▶ _ASSIGNMENT_
Return every line from the records below with the string "TRAPP".

(Stored entries)
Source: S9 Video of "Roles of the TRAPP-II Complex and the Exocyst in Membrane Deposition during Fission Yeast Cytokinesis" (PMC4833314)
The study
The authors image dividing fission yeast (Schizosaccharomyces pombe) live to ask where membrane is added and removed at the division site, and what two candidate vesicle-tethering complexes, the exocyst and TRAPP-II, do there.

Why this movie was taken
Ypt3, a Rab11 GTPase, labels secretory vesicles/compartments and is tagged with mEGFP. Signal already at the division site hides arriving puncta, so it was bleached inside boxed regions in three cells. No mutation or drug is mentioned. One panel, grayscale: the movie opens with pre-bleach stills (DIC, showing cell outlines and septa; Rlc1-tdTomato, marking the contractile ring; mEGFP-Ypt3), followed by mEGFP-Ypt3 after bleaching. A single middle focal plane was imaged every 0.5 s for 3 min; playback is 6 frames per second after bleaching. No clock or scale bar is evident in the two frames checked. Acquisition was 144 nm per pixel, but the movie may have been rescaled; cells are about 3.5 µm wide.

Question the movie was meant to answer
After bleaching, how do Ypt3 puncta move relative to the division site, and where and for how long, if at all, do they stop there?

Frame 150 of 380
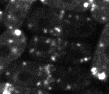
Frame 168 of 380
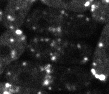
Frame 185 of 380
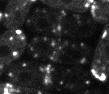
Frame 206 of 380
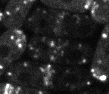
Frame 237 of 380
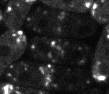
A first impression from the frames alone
Ypt3 mass moves from the outer rim to roughly where the ring was imaged in the bottom cell, but mostly collects off-centre in the top cell. Early on, the bottom cell's returning label is held in one cluster near one cell side. That cluster disperses at about frames 130-141, and from about frame 266 the brightest material sits near mid-plane, overlapping where Rlc1 marked the ring. In the top cell, whose ring looked similarly constricted, late bright puncta sit toward the lower rim and the middle stays dimmer. Docked carriers may therefore be handed from a rim site to the leading edge in one cell but not the other, which might reflect a stage difference or different tethers acting at rim and furrow. The ring was imaged only once, before the series, so co-location is inferred.

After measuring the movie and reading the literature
Rab11 spot disperses; transfer to centre not shown
In one dividing yeast cell a bright spot of the vesicle marker Ypt3 sits near the cell edge for about a minute and then breaks up, but most of the label that later fills the middle of the division plane cannot be traced to it, and only one of six cells measured ended with its label clearly concentrated where the ring was.

The decisive tests, imaging ring and Ypt3 together in three dimensions and in tether mutants, cannot be run on this movie. Mechanism is therefore untested.

A dividing fission yeast cell must bring vesicles to its whole division plane. The first reader saw Ypt3 label near one side of the bottom cell, later concentrated where the ring had been, and suggested docked carriers are handed from rim to furrow in one cell and not its neighbour.

Both ends of that story are there; the link is not. A bright cluster sits at the bleach-box edge from the first post-bleach frame and by about 30 s overlaps the ring's recorded edge. Near frame 137, after about 58 s, it breaks up in about 2 s. Label appears just inward and a small piece seems to leave, but another punctum arrives at the same moment, and this inward gain is no larger than at many random times (P = 0.46).

The mid-plane mass forms later. A separate compartment comes in from the left near frames 165-170. From frames 200-239 to 300-340 the ring zone gains 6,367 units; about 58% has no visible source in the plane. In the steepest stretch, frames 232-288, up to 42% could come from the upper rim and left side, so a local contribution is not excluded.

The contrast between cells is one against one. The bottom cell ends with 0.54 of its signal in a zone covering 0.37 of the plane; the top ends at 0.41 in 0.43. The top cell's bright spot nevertheless lies 2-3 pixels from the ring edge after moving inward, and its middle was dimmer before bleaching. Across six cells in three movies, only this bottom cell is clearly enriched. In S8 two of two cells show hot spots shifting between flank and ring edge without a steady trend.

One result leans the other way: 10 of 17 break-ups in those six cells gain signal inward, against 6.3 expected (p = 0.049, post hoc). It leaves short-range inward spread possible.

The paper already reports rim puncta dwelling about 27 s, up to about 55 s, then spreading, and delivery across the plane with slight centre bias, citing this movie. Its Fig 2J also plots stronger membrane-protein recovery at the leading edge than the rim. Fig S5D, probably relevant, could not be opened. I judge this ordinary arrival and dispersal of individual compartments (about 75%); the possible inward fragment is one event and unproven.

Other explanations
1. Rim-to-furrow hand-off of docked carriers as a meaningful source of the mid-plane mass (about 12%). For: inward gain and a visible fragment at the bottom-cell break-up; marginal excess of inward gains, 10 of 17; up to 28-42% of the late gain could be in-plane. Against: the headline event is ordinary against random times (P = 0.46); build-up is over 45 s later; rim loss is too small; clipping affects the late mass more than the f200-230 rim (0-2 clipped pixels versus 10-17), so the in-plane share is if anything overestimated. Fig 2K shows a bleached membrane patch not moving sideways.
2. Stage or tether difference between the two cells (about 5% as main cause). Untestable: 2 cells, one ring image, no mutants; rings similar (10 and 12 px). The cell difference in late ring-zone enrichment is real but is n = 1 versus 1.
3. Focus or axial motion. Single plane; likely contributes to the late gain. At f137 other puncta stay sharp.
4. Bleaching or display artefact. Right daughters kept less label than left at f19 (top 23.4 versus 35.9, bottom 19.2 versus 42.5), so supply is seen mostly from the left. It does not create the break-up.

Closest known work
Nearest: PMC4833314 (source, opened). Same experiment; reports long rim dwell then spreading, and plane-wide delivery with slight centre bias. Left as new: only the inward fragment at one break-up, unproven.
PMC12574955 (opened in part): wild-type Trs120 puncta dock with a bias to the leading edge near the ring, changed in rng10 and ync13 mutants; different marker, no transfer.
PMC12578440 (opened in part): without septins Ypt3 and Syb1 accumulate in the centre and fall at the rim; mutant steady state, not movement within a cell.
PMC12132233 and PMC11257574: preprint versions, seen in search only, not opened.

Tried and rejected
Conservation test: total constant at f128-155, but a simultaneous arrival and clipping mean it cannot prove transfer. Fragment tracking failed (locked at y 73); path read by eye. Recovery restoring the pre-bleach pattern: correlations 0.33-0.65 (top), 0.18-0.48 (bottom), weak and clipped. Break-up test over 6 cells: 10 of 17 versus 6.3 expected, p = 0.049; threshold chosen after seeing the events, some events share times, so weak evidence; Ypt3 bleached 6 of 10 (4.1 expected), Ypt3 unbleached 2 of 4 (0.9), Syb1 2 of 3 (1.3). 'Top cell never fills its ring zone' rejected: it reached 0.45 at 80-100 s. No match of a cell to Fig 8D or 8E by eye. Searches gave no report of rim-to-furrow transfer.

▶ _ANSWER TO THE PROBLEM_
Source: S9 Video of "Roles of the TRAPP-II Complex and the Exocyst in Membrane Deposition during Fission Yeast Cytokinesis" (PMC4833314)
The authors image dividing fission yeast (Schizosaccharomyces pombe) live to ask where membrane is added and removed at the division site, and what two candidate vesicle-tethering complexes, the exocyst and TRAPP-II, do there.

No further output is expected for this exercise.